Whilst Hashimoto cites the need for change as a result of the impact on the hospitality industry due to the COVID-19 pandemic, it means that Nintendo fans can one day sit in the same seats as some of the greatest Japanese game developers of all time, an opportunity many will jump at the chance to have.

So then, let’s ask the question you’re all here for: what does this mean for Nintendo’s content going forwards?

Brace Yourself Games got thrown the keys to the Zelda universe with crossover title Cadence of Hyrule: Incredibly Long Title
Brace Yourself Games got thrown the keys to the Zelda universe with crossover title Cadence of Hyrule: Incredibly Long Title (Image: Nintendo Life)

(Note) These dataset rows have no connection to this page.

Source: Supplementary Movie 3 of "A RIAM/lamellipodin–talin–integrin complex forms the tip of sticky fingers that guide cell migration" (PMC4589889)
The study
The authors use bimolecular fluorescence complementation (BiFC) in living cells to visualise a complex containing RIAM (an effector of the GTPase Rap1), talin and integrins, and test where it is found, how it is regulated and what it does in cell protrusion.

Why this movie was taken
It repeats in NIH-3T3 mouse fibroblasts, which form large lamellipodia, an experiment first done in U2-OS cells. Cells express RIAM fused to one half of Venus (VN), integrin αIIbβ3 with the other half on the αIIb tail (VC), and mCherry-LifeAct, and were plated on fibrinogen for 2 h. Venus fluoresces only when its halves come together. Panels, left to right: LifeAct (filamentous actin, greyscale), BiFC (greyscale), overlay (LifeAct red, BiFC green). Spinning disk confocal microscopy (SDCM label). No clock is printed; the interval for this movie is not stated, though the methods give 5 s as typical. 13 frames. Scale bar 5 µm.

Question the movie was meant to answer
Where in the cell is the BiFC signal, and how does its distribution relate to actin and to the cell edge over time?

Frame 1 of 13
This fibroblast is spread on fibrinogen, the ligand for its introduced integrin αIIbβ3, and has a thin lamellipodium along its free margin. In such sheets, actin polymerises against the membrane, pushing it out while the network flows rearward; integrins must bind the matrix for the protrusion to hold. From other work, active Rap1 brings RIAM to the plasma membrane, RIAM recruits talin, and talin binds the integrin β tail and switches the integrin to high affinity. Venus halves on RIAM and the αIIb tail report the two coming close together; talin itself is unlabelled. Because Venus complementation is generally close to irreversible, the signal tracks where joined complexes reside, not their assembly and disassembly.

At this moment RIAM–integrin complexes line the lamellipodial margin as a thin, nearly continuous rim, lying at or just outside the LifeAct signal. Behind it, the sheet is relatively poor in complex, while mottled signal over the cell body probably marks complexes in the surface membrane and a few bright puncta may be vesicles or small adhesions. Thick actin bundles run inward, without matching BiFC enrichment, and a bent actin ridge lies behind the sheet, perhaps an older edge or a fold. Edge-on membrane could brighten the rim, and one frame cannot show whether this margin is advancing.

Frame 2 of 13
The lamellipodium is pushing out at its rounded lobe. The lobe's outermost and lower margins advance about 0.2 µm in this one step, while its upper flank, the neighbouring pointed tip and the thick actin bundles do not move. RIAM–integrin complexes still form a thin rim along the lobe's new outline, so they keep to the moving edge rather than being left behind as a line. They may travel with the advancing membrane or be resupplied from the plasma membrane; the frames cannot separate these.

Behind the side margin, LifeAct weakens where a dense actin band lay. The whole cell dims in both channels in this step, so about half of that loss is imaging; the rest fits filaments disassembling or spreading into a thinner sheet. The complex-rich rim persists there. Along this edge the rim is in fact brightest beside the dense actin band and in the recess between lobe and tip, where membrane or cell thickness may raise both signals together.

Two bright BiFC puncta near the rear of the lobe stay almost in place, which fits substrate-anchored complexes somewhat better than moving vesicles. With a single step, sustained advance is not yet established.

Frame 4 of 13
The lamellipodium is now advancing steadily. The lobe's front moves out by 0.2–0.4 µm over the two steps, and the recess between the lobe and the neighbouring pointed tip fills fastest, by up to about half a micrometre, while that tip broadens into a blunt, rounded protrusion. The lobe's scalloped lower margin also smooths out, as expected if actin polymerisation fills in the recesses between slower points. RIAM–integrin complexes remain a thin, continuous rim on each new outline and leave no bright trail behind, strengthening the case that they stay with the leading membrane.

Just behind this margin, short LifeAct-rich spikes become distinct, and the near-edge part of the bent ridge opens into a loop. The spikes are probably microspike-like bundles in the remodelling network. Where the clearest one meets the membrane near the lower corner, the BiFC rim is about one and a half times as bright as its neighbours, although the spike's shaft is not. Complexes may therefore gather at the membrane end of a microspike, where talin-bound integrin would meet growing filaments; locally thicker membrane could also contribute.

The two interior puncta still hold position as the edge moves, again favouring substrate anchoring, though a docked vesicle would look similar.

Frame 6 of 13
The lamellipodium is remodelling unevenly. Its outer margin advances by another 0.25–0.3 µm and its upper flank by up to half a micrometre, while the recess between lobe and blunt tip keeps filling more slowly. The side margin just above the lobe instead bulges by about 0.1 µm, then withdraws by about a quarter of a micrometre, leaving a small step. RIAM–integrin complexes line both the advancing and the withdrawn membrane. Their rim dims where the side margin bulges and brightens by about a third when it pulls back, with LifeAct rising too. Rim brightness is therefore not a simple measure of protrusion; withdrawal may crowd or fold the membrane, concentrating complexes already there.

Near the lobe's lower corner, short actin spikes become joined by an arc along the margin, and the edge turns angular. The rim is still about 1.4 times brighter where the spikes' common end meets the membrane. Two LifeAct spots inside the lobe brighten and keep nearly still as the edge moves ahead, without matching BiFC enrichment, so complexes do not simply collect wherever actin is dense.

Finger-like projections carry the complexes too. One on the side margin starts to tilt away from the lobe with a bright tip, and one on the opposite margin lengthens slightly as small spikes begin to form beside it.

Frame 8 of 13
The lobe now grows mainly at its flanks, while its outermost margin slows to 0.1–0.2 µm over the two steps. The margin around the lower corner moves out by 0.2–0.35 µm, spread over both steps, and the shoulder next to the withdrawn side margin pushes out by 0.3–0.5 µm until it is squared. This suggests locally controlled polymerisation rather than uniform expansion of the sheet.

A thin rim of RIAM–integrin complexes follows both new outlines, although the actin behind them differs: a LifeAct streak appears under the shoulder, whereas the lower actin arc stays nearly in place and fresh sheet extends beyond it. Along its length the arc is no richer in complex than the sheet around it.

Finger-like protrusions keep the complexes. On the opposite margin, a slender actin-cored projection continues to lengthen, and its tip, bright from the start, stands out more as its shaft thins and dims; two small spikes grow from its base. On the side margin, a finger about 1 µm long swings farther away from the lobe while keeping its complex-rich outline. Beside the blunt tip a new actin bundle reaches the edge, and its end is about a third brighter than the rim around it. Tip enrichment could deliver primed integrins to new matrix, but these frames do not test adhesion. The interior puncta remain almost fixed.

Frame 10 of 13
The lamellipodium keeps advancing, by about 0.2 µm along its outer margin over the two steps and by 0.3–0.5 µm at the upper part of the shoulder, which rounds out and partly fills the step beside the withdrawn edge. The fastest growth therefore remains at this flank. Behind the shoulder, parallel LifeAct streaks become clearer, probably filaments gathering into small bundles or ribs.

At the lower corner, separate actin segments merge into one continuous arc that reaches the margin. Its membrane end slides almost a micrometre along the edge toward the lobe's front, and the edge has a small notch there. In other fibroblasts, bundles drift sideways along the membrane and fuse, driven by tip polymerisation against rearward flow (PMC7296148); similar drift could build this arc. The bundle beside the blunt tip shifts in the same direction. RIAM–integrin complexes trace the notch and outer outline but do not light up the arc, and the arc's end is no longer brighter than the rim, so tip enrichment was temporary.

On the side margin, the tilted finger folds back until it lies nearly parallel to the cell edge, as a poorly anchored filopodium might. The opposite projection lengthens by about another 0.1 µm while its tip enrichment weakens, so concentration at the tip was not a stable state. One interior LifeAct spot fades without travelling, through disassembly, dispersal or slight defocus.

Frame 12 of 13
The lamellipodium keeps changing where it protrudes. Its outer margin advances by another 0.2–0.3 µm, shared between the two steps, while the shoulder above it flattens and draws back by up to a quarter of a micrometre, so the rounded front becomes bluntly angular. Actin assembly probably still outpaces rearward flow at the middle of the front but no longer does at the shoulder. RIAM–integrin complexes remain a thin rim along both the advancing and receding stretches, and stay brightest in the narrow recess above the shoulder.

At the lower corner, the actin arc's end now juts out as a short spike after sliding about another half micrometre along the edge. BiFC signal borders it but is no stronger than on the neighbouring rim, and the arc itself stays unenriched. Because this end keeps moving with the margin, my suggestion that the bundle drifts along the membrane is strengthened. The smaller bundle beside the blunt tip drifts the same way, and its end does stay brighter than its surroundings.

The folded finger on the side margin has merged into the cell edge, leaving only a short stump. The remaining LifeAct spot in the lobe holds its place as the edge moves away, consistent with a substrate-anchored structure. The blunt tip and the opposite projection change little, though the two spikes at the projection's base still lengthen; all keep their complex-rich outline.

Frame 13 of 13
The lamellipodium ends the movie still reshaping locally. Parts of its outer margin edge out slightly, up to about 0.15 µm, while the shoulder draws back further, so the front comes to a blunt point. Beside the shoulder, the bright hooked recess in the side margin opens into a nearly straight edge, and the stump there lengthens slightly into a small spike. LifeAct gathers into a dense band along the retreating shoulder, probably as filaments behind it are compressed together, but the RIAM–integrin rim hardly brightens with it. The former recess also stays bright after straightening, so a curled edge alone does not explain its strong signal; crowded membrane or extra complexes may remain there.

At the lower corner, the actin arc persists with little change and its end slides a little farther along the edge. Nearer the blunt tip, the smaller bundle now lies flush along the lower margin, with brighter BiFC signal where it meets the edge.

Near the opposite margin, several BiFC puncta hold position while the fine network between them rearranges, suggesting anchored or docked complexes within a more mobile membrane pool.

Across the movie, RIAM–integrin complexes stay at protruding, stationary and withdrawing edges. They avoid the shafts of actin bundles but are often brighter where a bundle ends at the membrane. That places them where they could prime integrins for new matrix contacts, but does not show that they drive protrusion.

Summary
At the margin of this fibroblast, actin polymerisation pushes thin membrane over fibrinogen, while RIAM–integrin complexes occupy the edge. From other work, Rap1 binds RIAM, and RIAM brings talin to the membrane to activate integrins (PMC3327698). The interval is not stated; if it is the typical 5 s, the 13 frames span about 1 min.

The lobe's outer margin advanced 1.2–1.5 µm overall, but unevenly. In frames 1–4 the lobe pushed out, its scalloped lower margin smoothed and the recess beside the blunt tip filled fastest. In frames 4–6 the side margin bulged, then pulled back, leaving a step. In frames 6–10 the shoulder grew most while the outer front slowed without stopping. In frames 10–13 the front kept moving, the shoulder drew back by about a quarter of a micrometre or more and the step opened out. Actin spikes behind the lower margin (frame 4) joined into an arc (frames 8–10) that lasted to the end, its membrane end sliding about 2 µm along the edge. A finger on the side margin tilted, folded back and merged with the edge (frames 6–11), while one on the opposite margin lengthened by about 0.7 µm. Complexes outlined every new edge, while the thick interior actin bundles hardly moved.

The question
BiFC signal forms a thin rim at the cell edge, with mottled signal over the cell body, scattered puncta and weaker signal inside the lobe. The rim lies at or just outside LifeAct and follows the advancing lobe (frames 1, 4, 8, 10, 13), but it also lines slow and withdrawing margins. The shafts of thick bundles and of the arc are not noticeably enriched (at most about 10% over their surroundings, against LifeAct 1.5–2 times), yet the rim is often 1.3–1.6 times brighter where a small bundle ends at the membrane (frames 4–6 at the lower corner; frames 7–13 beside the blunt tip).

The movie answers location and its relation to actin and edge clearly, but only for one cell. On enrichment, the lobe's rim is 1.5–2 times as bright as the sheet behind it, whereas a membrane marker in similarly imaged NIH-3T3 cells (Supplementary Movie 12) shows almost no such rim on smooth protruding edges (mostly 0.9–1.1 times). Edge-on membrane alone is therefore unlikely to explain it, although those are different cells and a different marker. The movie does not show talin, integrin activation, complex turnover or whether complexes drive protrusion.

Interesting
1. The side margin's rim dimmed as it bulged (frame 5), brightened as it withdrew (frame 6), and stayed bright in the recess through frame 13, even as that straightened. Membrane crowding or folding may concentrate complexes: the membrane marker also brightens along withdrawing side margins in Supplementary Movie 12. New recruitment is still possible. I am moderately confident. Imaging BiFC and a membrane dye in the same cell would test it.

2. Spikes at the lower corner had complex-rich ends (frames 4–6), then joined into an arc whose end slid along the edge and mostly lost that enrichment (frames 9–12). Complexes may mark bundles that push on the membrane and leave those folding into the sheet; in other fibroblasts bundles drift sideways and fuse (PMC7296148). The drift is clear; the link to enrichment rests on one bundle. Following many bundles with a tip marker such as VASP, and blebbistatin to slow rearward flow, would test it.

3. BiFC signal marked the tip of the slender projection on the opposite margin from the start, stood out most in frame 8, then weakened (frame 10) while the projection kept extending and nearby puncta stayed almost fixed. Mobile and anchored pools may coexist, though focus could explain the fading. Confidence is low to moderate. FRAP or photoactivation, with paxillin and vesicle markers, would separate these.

To start with, the company will increase investment in their partners, not just with games developers but across other media formats such as movies and TV. We've already begun to see the fruits of its more aggressive approach to licensing with a steady increase in merchandising, its Super Nintendo World theme park, and the in-production Mario movie, but this means that we might one day get to see that rumoured Legend of Zelda Netflix show, or something in that vein. It’s likely that we’ll see more Nintendo franchises receive the same treatment in the future, with Mario movies sitting alongside Zelda or Metroid content (Smash Bros. style MCU, anyone???).

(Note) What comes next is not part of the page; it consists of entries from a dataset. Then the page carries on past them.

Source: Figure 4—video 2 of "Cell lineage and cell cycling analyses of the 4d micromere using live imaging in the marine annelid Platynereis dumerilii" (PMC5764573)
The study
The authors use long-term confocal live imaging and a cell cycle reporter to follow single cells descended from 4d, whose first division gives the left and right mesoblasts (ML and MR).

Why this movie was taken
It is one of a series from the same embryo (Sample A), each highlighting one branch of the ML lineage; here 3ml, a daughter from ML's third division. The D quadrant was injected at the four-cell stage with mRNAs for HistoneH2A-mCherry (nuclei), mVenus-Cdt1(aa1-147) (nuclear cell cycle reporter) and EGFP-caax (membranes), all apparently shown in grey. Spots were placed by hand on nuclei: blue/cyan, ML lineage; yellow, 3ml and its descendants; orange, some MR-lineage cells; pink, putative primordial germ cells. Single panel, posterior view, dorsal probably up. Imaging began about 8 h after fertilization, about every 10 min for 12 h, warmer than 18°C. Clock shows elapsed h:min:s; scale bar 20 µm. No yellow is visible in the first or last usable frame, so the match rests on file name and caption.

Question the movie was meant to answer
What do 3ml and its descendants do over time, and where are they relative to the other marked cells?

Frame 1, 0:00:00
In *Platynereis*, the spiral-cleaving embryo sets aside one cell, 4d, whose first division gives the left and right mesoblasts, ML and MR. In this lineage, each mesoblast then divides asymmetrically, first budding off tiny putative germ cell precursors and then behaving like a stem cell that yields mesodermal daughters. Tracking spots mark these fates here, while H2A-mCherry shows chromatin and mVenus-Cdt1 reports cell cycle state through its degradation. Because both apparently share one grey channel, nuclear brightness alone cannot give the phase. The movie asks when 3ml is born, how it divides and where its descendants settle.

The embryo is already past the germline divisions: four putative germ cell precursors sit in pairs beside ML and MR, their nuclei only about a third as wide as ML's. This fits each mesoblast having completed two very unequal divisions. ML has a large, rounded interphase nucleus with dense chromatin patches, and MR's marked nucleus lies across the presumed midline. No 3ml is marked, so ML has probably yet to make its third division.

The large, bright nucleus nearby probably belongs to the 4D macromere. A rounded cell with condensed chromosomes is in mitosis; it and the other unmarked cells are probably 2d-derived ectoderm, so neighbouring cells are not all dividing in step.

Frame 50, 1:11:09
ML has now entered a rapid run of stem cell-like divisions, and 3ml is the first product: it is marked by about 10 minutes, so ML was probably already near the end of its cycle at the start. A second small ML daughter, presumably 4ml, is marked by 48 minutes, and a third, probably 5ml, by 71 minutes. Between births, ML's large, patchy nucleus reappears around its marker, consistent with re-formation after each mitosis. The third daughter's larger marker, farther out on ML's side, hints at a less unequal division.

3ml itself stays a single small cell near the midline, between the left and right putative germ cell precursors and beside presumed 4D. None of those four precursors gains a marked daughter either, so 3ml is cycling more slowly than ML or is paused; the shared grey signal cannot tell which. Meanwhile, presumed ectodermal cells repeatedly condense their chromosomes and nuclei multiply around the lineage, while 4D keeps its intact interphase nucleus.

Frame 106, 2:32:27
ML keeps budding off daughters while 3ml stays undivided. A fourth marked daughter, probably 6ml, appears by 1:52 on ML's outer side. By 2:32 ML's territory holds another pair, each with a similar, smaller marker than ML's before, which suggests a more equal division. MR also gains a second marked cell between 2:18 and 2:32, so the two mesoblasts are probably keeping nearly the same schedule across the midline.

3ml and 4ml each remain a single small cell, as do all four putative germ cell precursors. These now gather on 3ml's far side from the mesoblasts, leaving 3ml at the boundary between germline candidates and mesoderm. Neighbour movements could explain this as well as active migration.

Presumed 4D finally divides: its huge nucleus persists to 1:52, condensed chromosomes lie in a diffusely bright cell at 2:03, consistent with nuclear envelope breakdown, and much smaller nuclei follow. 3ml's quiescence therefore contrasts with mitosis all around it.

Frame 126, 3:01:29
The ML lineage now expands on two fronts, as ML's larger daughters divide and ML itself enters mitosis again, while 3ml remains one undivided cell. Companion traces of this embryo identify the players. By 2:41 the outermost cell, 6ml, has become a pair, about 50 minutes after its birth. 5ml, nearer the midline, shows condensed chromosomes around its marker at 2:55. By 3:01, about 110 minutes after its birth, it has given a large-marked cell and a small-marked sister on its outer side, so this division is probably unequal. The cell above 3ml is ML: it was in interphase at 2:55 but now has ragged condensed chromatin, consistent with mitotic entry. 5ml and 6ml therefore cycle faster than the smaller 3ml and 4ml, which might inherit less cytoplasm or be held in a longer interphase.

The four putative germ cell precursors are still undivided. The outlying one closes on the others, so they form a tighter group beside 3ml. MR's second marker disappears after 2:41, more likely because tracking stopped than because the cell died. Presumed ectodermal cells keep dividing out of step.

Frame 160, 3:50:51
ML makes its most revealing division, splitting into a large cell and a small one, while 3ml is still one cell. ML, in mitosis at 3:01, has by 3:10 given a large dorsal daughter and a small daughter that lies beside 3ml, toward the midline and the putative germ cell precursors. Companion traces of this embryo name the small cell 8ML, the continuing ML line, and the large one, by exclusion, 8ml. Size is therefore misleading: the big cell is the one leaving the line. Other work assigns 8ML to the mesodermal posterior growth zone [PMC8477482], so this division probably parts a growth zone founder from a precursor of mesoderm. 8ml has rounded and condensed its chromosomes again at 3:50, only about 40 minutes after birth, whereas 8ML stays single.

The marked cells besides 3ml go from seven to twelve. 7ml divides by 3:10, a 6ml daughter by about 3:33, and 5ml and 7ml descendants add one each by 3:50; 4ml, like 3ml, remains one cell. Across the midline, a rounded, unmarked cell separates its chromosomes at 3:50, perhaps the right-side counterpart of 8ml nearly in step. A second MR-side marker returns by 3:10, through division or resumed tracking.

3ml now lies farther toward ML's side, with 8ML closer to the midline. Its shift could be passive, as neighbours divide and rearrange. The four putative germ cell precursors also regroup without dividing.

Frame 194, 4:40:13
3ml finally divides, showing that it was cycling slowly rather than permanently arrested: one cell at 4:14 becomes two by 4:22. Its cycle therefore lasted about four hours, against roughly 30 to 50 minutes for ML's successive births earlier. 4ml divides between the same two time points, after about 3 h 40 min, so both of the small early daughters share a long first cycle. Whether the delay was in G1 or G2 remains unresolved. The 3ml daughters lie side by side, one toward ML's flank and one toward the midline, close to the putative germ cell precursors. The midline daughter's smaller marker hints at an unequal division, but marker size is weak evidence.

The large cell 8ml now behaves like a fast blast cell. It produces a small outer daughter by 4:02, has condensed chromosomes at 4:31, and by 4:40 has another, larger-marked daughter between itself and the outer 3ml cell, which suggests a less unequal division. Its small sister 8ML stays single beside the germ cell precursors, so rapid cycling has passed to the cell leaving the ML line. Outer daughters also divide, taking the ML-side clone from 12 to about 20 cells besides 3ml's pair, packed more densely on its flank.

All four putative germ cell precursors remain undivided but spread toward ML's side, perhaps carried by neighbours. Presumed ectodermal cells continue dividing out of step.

Nintendo feeling more comfortable handing out their licenses to other companies, we could also see a wider variety of games developed outside of Nintendo’s hands

But with Nintendo feeling more comfortable handing out their licenses to other companies, we could also see a wider variety of games developed outside of Nintendo’s hands. It’s something the company has tested the waters with in the past, giving independent developers the chance to license out their gaming IP, such as utilising the Zelda franchise in Cadence of Hyrule. Handing over full control of main franchise entries hasn’t always worked well in the past (looking at you, Metroid: Other M!) but things are looking promising for their partnership with MercurySteam for the long-awaited Metroid Dread.

At times, it has felt like Nintendo has had too many plates spinning as it handled development on multiple systems, resulting in a noticeably lower output during the Wii U/3DS era. Focusing primarily on Switch has helped smooth development pipelines to an extent, but there are still regular gaps in the Switch release calendar, especially when it comes to the larger releases. This is why Nintendo partners with companies like Bandai Namco on various projects, but if more of the regular 'big' Nintendo games were developed either externally or in collaboration with other developers, we could see a more consistent release schedule of Nintendo games from their third-party partners, resulting in increased opportunity for Nintendo’s internal teams to develop their own new franchises.

For me, some of the most interesting Nintendo releases of the last few years have been new IP like Splatoon and ARMS and it seems like this is also a priority for Nintendo, with President Shuntaro Furukawa previously confirming that in the future Nintendo will increase their “work on new games and series”.

Great game, ARMS
Great game, ARMS (Image: Nintendo)

Obviously, none of these actions are entirely new. At different times throughout Nintendo’s history, the company has made efforts to bring its franchises to people outside of the video games sphere, and partnered with various organisations to make that happen. We all remember the classic Super Mario. Bros movie, don’t we? Ugh. The fallout from that lapse in judgement arguably turned the company overcautious when it came to IP licensing. Or how about the Zelda CD-i games? Double ugh.

But this time, it really feels like there’s more of a strategy to it. By working to bring Nintendo content to theme parks, the big screen, and even to a museum audience, Nintendo as an organisation is becoming much more open. And that’s a good thing for everyone.